Building Community
We are from St. Paul, Minnesota.
That was part of the brief introduction my wife and I gave as we met a new group of people with whom we would be traveling. It was on the heels of ICE significantly diminishing its presence in our state. I have always had a certain measure of pride in being from Minnesota, but like many, I feel it now more than ever. As we got to know other group members and they inquired about the experience of living through what they had only read about, several group members literally thanked us for what we had done with resisting ICE. In many respects, it felt like what I imagine it is like for veterans when they hear someone thank them for their service. We, of course, knew our part was small and less consequential than others. All the same, we felt pride in our state, our city, our neighborhoods.
In many respects, spring is a season for the unleashing of pride. Parents are filled with pride as the child they have encouraged and supported walks across the stage to receive their diploma or parents simply take a measure of their child’s maturing as they dress for a prom. Family and friends are filled with joy and pride as a young couple stands facing each other, committing themselves to a lifetime of love. It is a time of year when awards are given, achievements acknowledged and in all these things, pride is like a bouquet filling the room with its gentle and fragrant presence.
As a virtue, pride is essential. It reminds us of our self-worth, our dignity. It can come from the things we do and accomplish or it can come from our identity, our belonging to a particular group or place. We are proud of our community, its many historic and new restaurants, thriving coffee shops, breweries, independent businesses, parks or annual events like the Art Crawl. Black pride, gay pride or any identity pride often came into being because people have been told that their particular identity makes them lesser and therefore not deserving of pride. To claim pride is to claim your worth. Pride is strongest, however, when it comes from the awareness we have great value and worth just by being, requiring no achievement or affiliation, but simply our existence is sufficient to feel pride. In religious terms, this is what is meant to be created in the image of God. Every human being is entitled to this pride.
Unfortunately, pride is not only recognized as a needed virtue, it can also become a destructive vice. It is considered a foundational stone on which other destructive vices are built like greed, vanity or envy. Proverbs in the Hebrew Scriptures warns. “Pride goes before destruction and a haughty spirit before a fall.” Pride as a vice is the polar opposite of humility. White supremacists have pride in their identity, but it demands the diminishment of other identities. Rather than graciously receive praise, destructive pride demands adulation, including such things as having one’s name affixed in places of prominence. Pride as a vice seeks to fill a void, a hole that no amount of praise or adulation can ever fill because it is disconnected from an internal awareness of value and worth.
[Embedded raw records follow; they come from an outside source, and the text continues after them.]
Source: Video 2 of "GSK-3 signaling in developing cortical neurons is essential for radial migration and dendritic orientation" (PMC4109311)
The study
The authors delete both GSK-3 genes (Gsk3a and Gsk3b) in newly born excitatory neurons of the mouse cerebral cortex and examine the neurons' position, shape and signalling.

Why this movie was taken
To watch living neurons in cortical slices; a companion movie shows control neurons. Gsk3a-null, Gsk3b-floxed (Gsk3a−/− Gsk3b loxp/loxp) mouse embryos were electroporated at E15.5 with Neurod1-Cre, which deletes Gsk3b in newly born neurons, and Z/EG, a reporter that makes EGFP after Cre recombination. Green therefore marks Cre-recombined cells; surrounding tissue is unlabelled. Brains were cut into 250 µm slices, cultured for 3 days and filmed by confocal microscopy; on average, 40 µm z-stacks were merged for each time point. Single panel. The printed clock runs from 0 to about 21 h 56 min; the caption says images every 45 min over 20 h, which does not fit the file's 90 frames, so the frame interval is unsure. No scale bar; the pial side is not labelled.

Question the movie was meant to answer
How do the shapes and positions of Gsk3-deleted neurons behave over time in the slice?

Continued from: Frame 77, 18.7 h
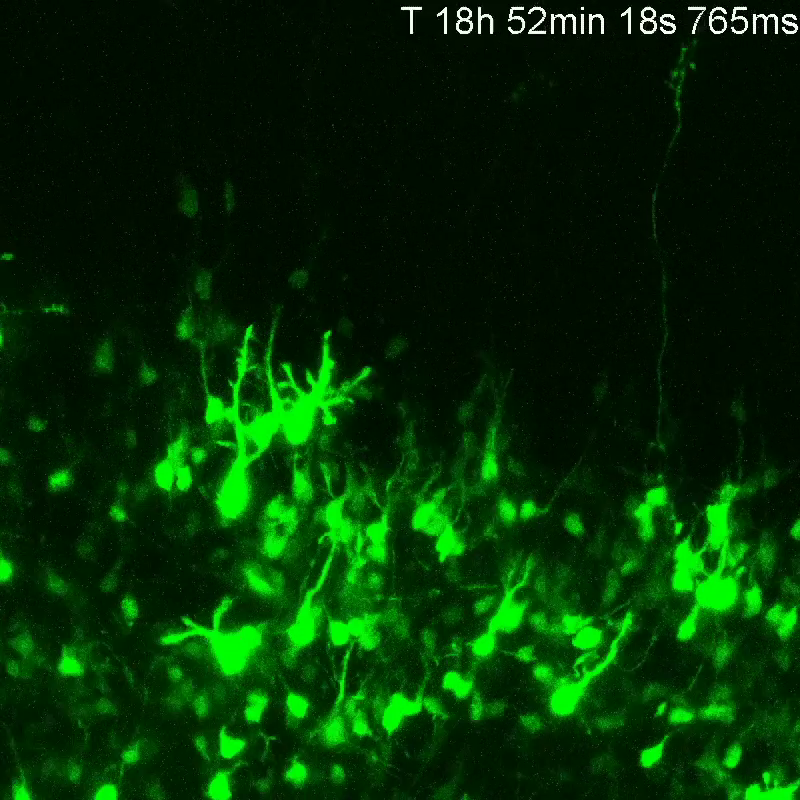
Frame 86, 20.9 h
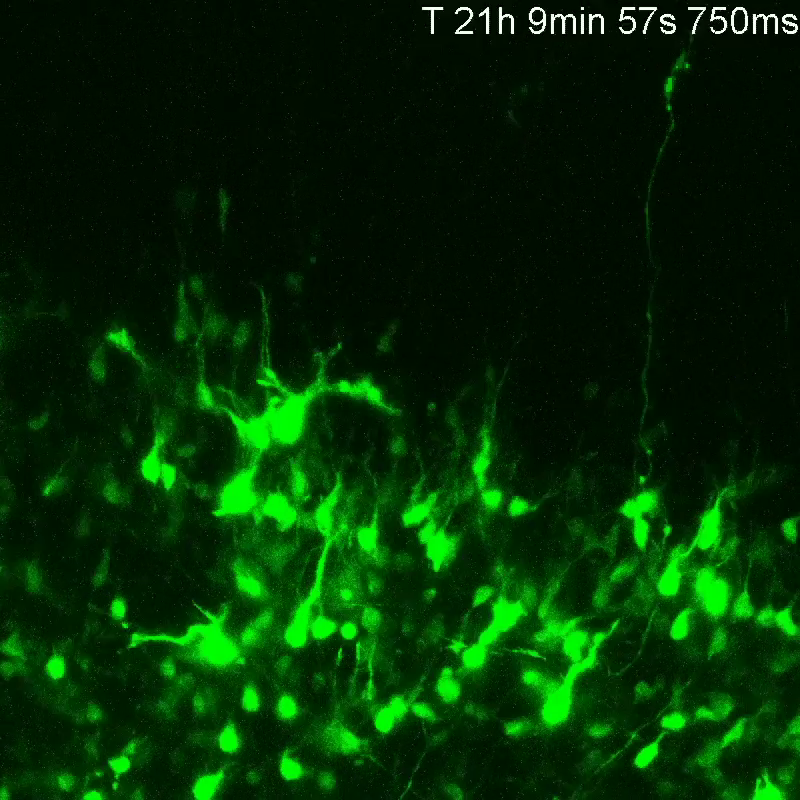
The deleted neurons keep changing which process dominates, and their somata still do not climb. The deep neuron's long outward stem thins by 19 h 38 min on the printed clock and is gone by 20 h 24 min, but its soma turns hazy at the same time and short beaded strands remain nearby. The cell may therefore have left the imaged depth or be degenerating, so this loss is weak evidence of failed branch selection.

The outer edge gives clearer evidence. The crown is reduced to one dominant oblique branch by 20 h 24 min. By 21 h 10 min a long, knobbly branch runs sideways instead, while the teardrop neuron below loses its stout outward fork and broadens. The large multipolar neuron stretches sideways, then extends and partly shortens a slender lateral arm. These changes suggest that even a favoured process is not stably directed toward the presumed pia, perhaps because microtubule organisation is faulty.

The tapered mid-band neuron is the telling contrast: its process bends and straightens but persists, while its soma only drifts with the tissue. Poor nuclear pulling therefore probably adds to unstable polarity. The band's edge holds.

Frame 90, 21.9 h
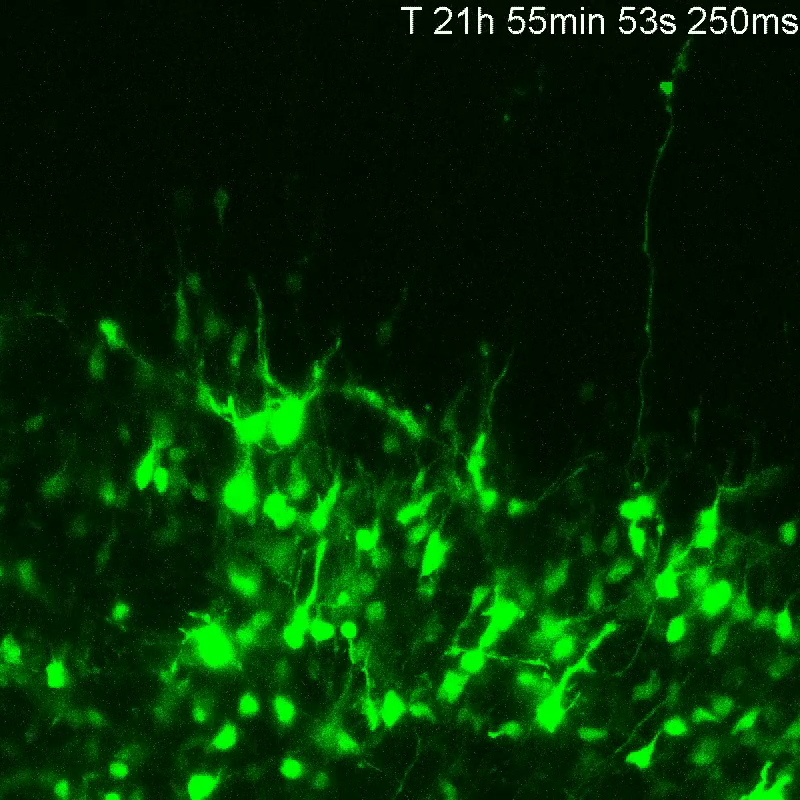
The deleted neurons end the recording still remodelling, with no collective advance of their somata. In this last 46-min step, the large multipolar neuron withdraws its lateral arm and becomes a compact soma with short spikes. At the outer edge, the knobbly sideways branch thins near its base while its far end reaches farther from the cluster. Material may be shifting toward the tip, or part of the branch may have left the imaged depth. The teardrop neuron below narrows again, so its broadening was temporary.

Polarisation also continues: a blocky mid-band neuron becomes spindle-shaped with a fine outward process, and a small neuron at the band's edge shows a long, thin oblique one. The tapered mid-band neuron keeps its process, but its soma stays put.

Across nearly 22 h, outgrowth is vigorous, whereas process stability and outward soma translocation are weak. In the companion control slice, neurons with a long leading process climb about one to two soma lengths per 45 min during active steps, so the culture conditions alone need not explain the stall. Misregulated microtubules could explain both defects, but this movie does not show them.

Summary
Newly born cortical neurons normally choose one leading process, extend it toward the pia and pull the nucleus after it. GSK-3 phosphorylates microtubule regulators that could serve both steps. Here the EGFP-labelled, Cre-recombined neurons kept remodelling for nearly 22 h while most somata made no outward progress. From 0 to 3 h, outer-edge neurons replaced combs of processes with spikes and then new combs. At 5–7 h some polarised, and the outer crown became one forked trunk, but this burst into short branches by 10.5 h. The large multipolar neuron switched arms repeatedly between 12 and 22 h. Some processes lasted: a thick oblique one from about 5 h, and a tapered mid-band one from about 16 h, yet neither soma climbed.

Soma movement was not abolished. One deep neuron climbed about one soma length at 5.3–6.8 h, then grew branches in several directions and stopped. Another travelled about two soma lengths inward at 12–14.3 h. Outgrowth was therefore vigorous, while process stability, orientation and coupling to soma movement were poor. Others report that GSK-3-deficient neurons arrest with multipolar shape and that doublecortin and CRMP2 phosphorylation falls (reviewed in PMC4231986), which makes a microtubule cause plausible; this movie does not show it.

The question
The movie answers this largely. Recombined neurons repeatedly exchange multipolar and polarised shapes, and most somata stay in a band whose outer edge does not advance toward the presumed pia. Comparing 0.0, 5.4, 10.6, 16.5 and 21.9 h shows both points. The persistent oblique process at 5.4–21.9 h shows that polarity alone does not ensure migration. In the companion control slice, over the same period, three neurons with long leading processes each climbed about seven soma lengths, by one to two lengths per 45 min during active steps. The contrast supports a migration defect, but it rests on one slice each and a few tracked cells, with different labels and no scale bars.

Drift must be separated from migration. Most of the field slides sideways, but on one flank the band's inner margin and its somata are carried about four to five soma lengths away from the presumed pia, probably by the slice spreading. Overlapping cells, focal changes and 45-min gaps prevent reliable tracking of many neurons, so other movements may be missed. Gsk3b loss was not verified in each cell, and an unlabelled pial side leaves direction inferred.

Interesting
1. One long, thin fibre runs from the band into the cell-poor tissue throughout, while other faint fibres fade. Swollen beads mark its far part from the first hours, and late in the movie it brightens and its base meets a soma at the band's edge. It is probably that neuron's leading process, though a labelled radial glial fibre remains possible. I am confident it persists, but less sure of its identity. Sparse labelling with doublecortin and nestin staining would test this.

2. The brightest cells carry most of the spiky, rapidly changing processes, while many dimmer cells look rounded or simple. One such cell reaches a thick process to a fragmenting neighbour at 3 h. Stronger Cre expression, cell clustering or a different cell type, even phagocytes, could explain this; saturation and depth may exaggerate it. My confidence is moderate for the pattern and low for the cause. Single-cell GSK-3 and β-catenin staining, with neuronal, glial and Iba1 markers, would help.

3. A compact labelled cell, intact at 2.25 h, becomes a rounded body with beads by 3 h and a group of small round bodies by 5.4 h, which dwindles to a few specks by about 8 h. This suggests death and clearance. My confidence is moderate, since focus could contribute. Cleaved caspase-3 and Iba1 staining in mutant and control slices would show whether deletion affects survival.

Pride can be either a virtue enhancing life or a vice diminishing life. Recently a friend of ours showed us her new tattoo. It was the Minnesota resistance loon sitting proudly and strongly on cubes of ice. When ICE was terrorizing children and their parents, she was part of a group of teachers who helped organize meals for families, bringing food to their homes. The loon symbolized the pride she felt in being part of a group that showed compassion and caring for those in need. Hers was a pride that enhanced life.
Communities are strongest; our state is strongest, when our shared pride is based precisely on the way we work together in building spaces and places where all are welcome and everyone can thrive, where each one can discover the pride of knowing their own value and worth.